Raw data ::

*** Begin section ***

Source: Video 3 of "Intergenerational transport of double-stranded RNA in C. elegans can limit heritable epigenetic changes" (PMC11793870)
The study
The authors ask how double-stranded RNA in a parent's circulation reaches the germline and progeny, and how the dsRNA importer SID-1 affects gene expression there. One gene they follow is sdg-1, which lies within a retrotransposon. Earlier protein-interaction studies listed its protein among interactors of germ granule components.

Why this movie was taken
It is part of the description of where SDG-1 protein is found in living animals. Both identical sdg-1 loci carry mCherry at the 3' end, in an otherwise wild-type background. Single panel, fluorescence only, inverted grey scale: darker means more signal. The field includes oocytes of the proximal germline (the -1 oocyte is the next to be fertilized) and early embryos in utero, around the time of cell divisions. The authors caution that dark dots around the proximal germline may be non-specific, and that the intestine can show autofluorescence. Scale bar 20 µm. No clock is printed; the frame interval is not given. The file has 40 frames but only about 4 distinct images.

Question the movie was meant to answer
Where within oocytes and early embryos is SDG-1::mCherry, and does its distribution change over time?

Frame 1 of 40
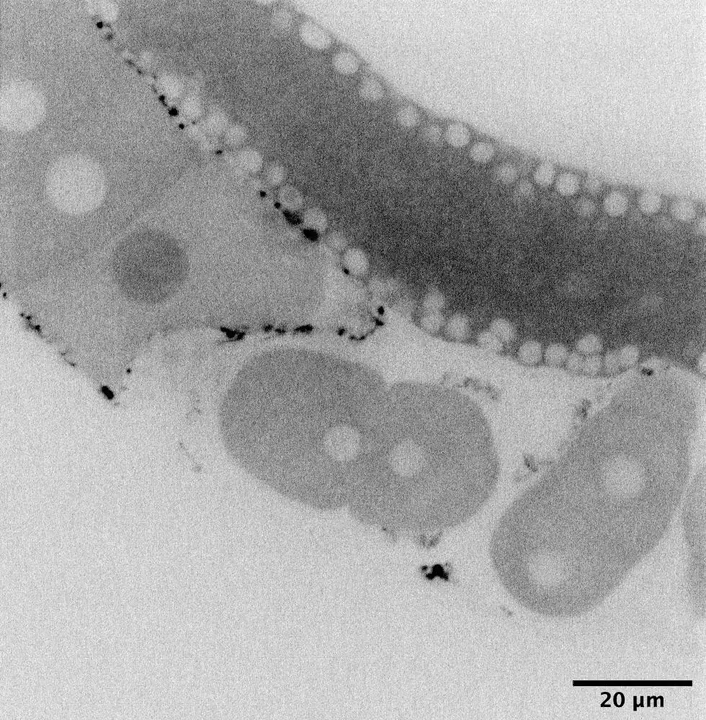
The proximal gonad works as an assembly line: oocytes arrested in meiotic prophase grow in single file toward the spermatheca, where sperm-derived signals trigger maturation. The -1 oocyte is then ovulated and fertilized, and the zygote begins dividing in the uterus. SDG-1::mCherry, made from both endogenous loci, reports where this protein sits along that sequence. The movie asks whether its location changes with maturation and division.

SDG-1 is spread through the cytoplasm of oocytes and embryos, but its nuclear level depends on stage. The -1 oocyte has more signal in its large, still sharply bounded nucleus than in its cytoplasm, whereas the younger oocytes behind it have depleted nuclei. This suggests nuclear entry or retention switches on late, probably as maturation approaches. Both embryos again have SDG-1-poor nuclei. In the one nearest the oocytes, two nuclei of nearly equal size, each about 6 µm across, flank a constriction, one in each half. That fits an early two-cell embryo whose daughter nuclei have just re-formed, though a zygote with a pseudocleavage furrow and two pronuclei cannot be excluded from one image. Its neighbour, with nuclei about 20 µm apart, is probably also two-cell. Their SDG-1 is probably largely maternal.

No perinuclear puncta, as germ granule enrichment might produce, are evident. The intense dots around the germline may be non-specific, and the strong intestinal signal may include autofluorescence.

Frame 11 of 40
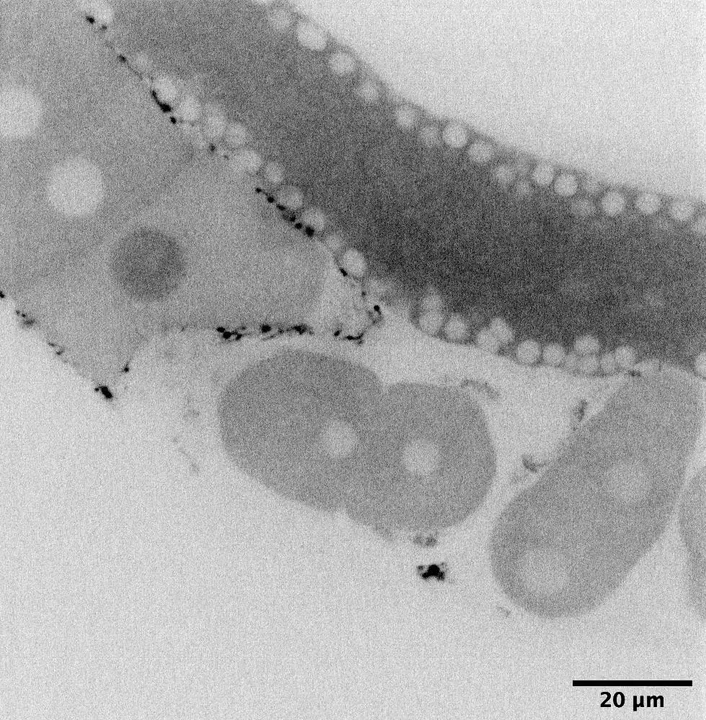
The embryo nearest the oocytes is moving its nuclei apart, from roughly 11 to 14 µm, while the constriction between its halves persists. Pronuclei about to meet would close the gap, so this supports an early two-cell embryo whose daughter nuclei are moving away from the new cell boundary, probably carried by their centrosomes and microtubules. Both nuclei still hold little SDG-1::mCherry.

In the neighbouring embryo SDG-1 is probably starting to enter the nuclei. Both have lost about a third of their contrast with the cytoplasm without shrinking, and the one farther from the intestine has widened from about 6 to 8 µm. A nucleus sliding out of focus should look narrower as it pales, and the nuclei of the first embryo keep full contrast, so focus is a poor explanation. Nuclear growth and rising permeability as mitosis approaches would fit.

The -1 oocyte keeps SDG-1 enriched in an intact, rounded nucleus while the younger oocyte nuclei stay depleted, so that difference persists and obvious envelope breakdown has not occurred. The intense dots along the gonad edge rearrange, perhaps as sheath cells contract, and say little about SDG-1.

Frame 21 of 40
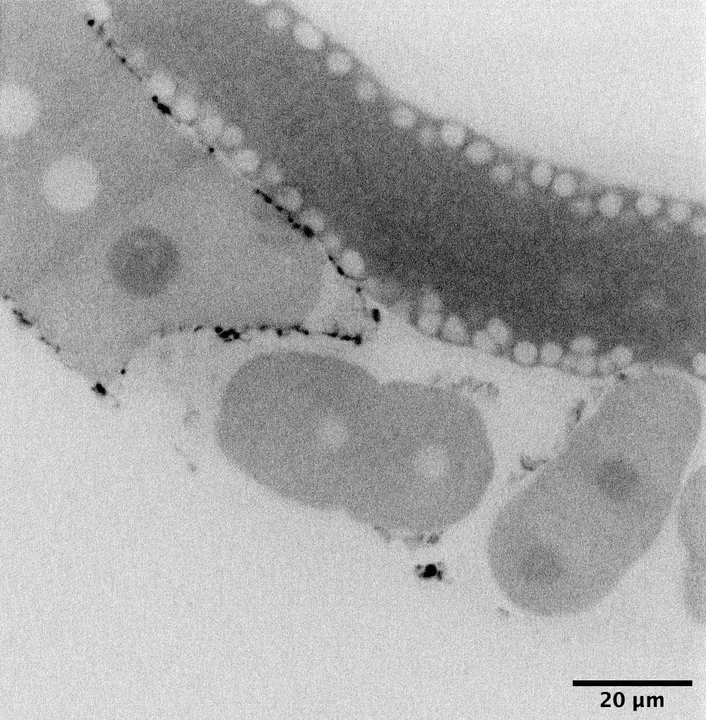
SDG-1 has now accumulated in the nuclear regions of the neighbouring, probably two-cell, embryo. Both were poorer in SDG-1::mCherry than the cytoplasm and now exceed it by roughly 40%, slightly more in the one nearer the intestine; the two regions are about equal in size, near 7 µm. A focus shift could pale a nucleus but would not reverse its contrast. The embryo is probably entering mitosis, when nuclear pores and then the envelope become permeable. Entry followed by simple mixing would only equalise levels, but no specific binding is needed to go further: in C. elegans oocytes an inert tetrameric GFP concentrates in the nuclear volume at envelope breakdown, apparently because organelles are kept out of it (PMC11222656). SDG-1 may do the same here; binding to chromatin or spindle material, or regulated import, remains possible without a chromatin or envelope marker.

The embryo nearest the oocytes keeps SDG-1-poor nuclei while they separate further, from about 14 to 18 µm. They look a little smaller and less sharply bounded. Nuclei filling before mitosis should not shrink, so these are more likely drifting out of the focal plane. The -1 oocyte still enriches SDG-1 in a rounded nucleus, so obvious envelope breakdown is not required there.

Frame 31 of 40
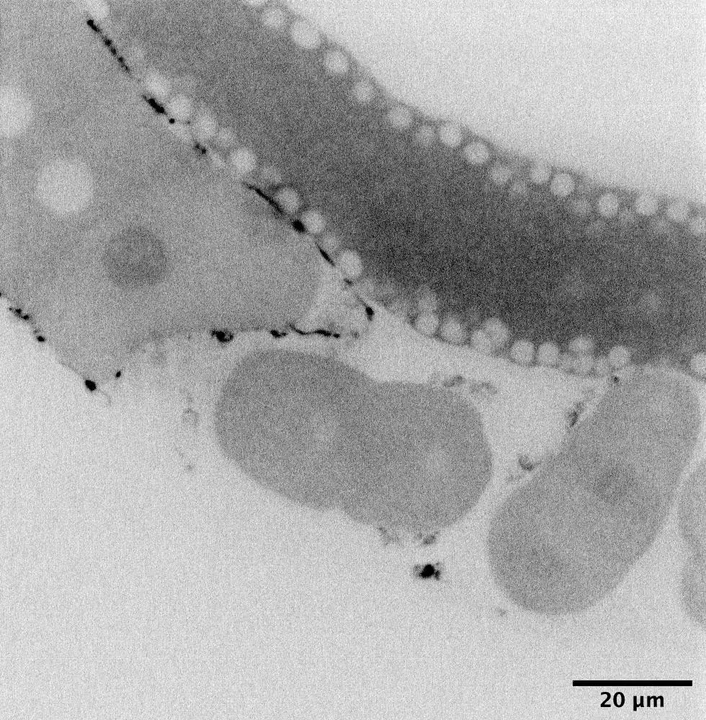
SDG-1::mCherry is leaving, or being diluted from, the nuclear regions of the neighbouring, probably two-cell, embryo. The region nearer the intestine keeps its size but its excess over the cytoplasm falls from about 45% to 30%; the other falls from about 40% to under 20% and looks more elongated. Accumulation there was thus transient, as expected if these cells are passing through mitosis and the protein disperses once whatever concentrates it is dismantled. No separated chromosomes or new furrow confirm division, and focus could contribute.

The embryo nearest the oocytes now has nuclei about 20 µm apart, and they have paled toward cytoplasmic level. This does not clearly repeat its neighbour's filling step: the neighbour's nuclei kept or gained size as they paled, whereas these have shrunk in outline, from about 6 to between 4 and 5 µm since the start, with blurred edges. Nuclei sliding out of the focal plane explain that better than SDG-1 entry, so this embryo gives no firm second example.

The -1 oocyte still enriches SDG-1 in its nucleus, but less strongly, and the nucleus looks slightly narrower while staying rounded and bounded. Early envelope permeabilisation is possible, but the younger oocyte's nucleus also loses a little contrast, so focal drift probably contributes. The younger oocyte nuclei remain depleted.

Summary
Oocytes mature in single file before fertilization and division in the uterus. Throughout, SDG-1::mCherry fills the cytoplasm, but its nuclear level depends on stage. The -1 oocyte concentrates it in its nucleus in all four distinct images, while younger oocyte nuclei stay depleted. By frame 31 the -1 nucleus is somewhat narrower and paler but still rounded and bounded; ovulation is not seen.

The probably two-cell embryo farther from the oocytes starts with SDG-1-poor nuclei (frame 1), which pale without shrinking (frame 11), become SDG-1-rich (frame 21) and then lose contrast (frame 31). This transient accumulation fits passage through mitosis. The embryo nearest the oocytes, probably early two-cell, moves its nuclei from about 11 to 20 µm apart. The notch between its halves becomes shallower, as when new daughter cells flatten together. Its nuclei fade by frame 31, but they also shrink in outline and blur, so focal drift explains this better than SDG-1 entry. The frame interval is unknown, so these steps cannot be put in minutes.

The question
The movie answers this partly. SDG-1::mCherry is cytoplasmic in oocytes and embryos, enriched in the -1 oocyte nucleus and depleted from younger oocyte nuclei (frames 1 to 31). Its distribution does change: one embryo goes from nuclear depletion (frames 1 and 11) to enrichment (frame 21) and partial dispersal (frame 31). The other embryo does not convincingly repeat any of this here, so the cycle is seen once. Videos 2 and 4 of the paper, apparently of the same animal earlier and later, show the same reversal in a zygote and in the larger cell of a two-cell embryo, so it recurs.

A link to cell division is likely but unproven, because chromosomes, envelope and spindle are unmarked and only four time points exist. No germ granule-like puncta are evident, but one focal plane cannot exclude them. Dots around the germline and intestinal signal remain uninterpretable without an untagged control.

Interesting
1. Adjacent oocytes have opposite nuclear SDG-1 contrast. Import or retention may switch on late, perhaps with maturation signalling. I am confident of the difference, not the cause. Imaging feminized worms, without sperm and then after mating, with free mCherry as a control, would test this.

2. The -1 nucleus narrows from about 12.3 to 10.9 µm as its SDG-1 fades. Early envelope permeabilisation could release the protein, but the neighbouring younger nucleus also narrows, from about 10.2 to 9.6 µm, and loses about a tenth of its contrast, so focal drift accounts for part of it. Confidence in a real change is low. Z-stacks with lamin and histone markers through ovulation would separate these.

3. In the dividing embryo SDG-1 overshoots the cytoplasm by about 40%. An inert GFP tetramer also concentrates in the nuclear volume when the oocyte envelope breaks down (PMC11222656), so the overshoot may be passive exclusion from organelle-filled cytoplasm. The two regions are similar in size, but the one farther from the intestine is weaker at frame 21 and fades further by frame 31. In C. elegans AB divides before P1, so it may be ahead; unequal focus is an alternative. Confidence is low to moderate. Fast stacks with histone and P granule markers, beside an inert mCherry of similar size, would identify the cells and test for specific binding.

*** End section ***

Requirement ::
From the listing above, copy all lines holding the word "evident".

Your solution ::
No perinuclear puncta, as germ granule enrichment might produce, are evident. The intense dots around the germline may be non-specific, and the strong intestinal signal may include autofluorescence.
A link to cell division is likely but unproven, because chromosomes, envelope and spindle are unmarked and only four time points exist. No germ granule-like puncta are evident, but one focal plane cannot exclude them. Dots around the germline and intestinal signal remain uninterpretable without an untagged control.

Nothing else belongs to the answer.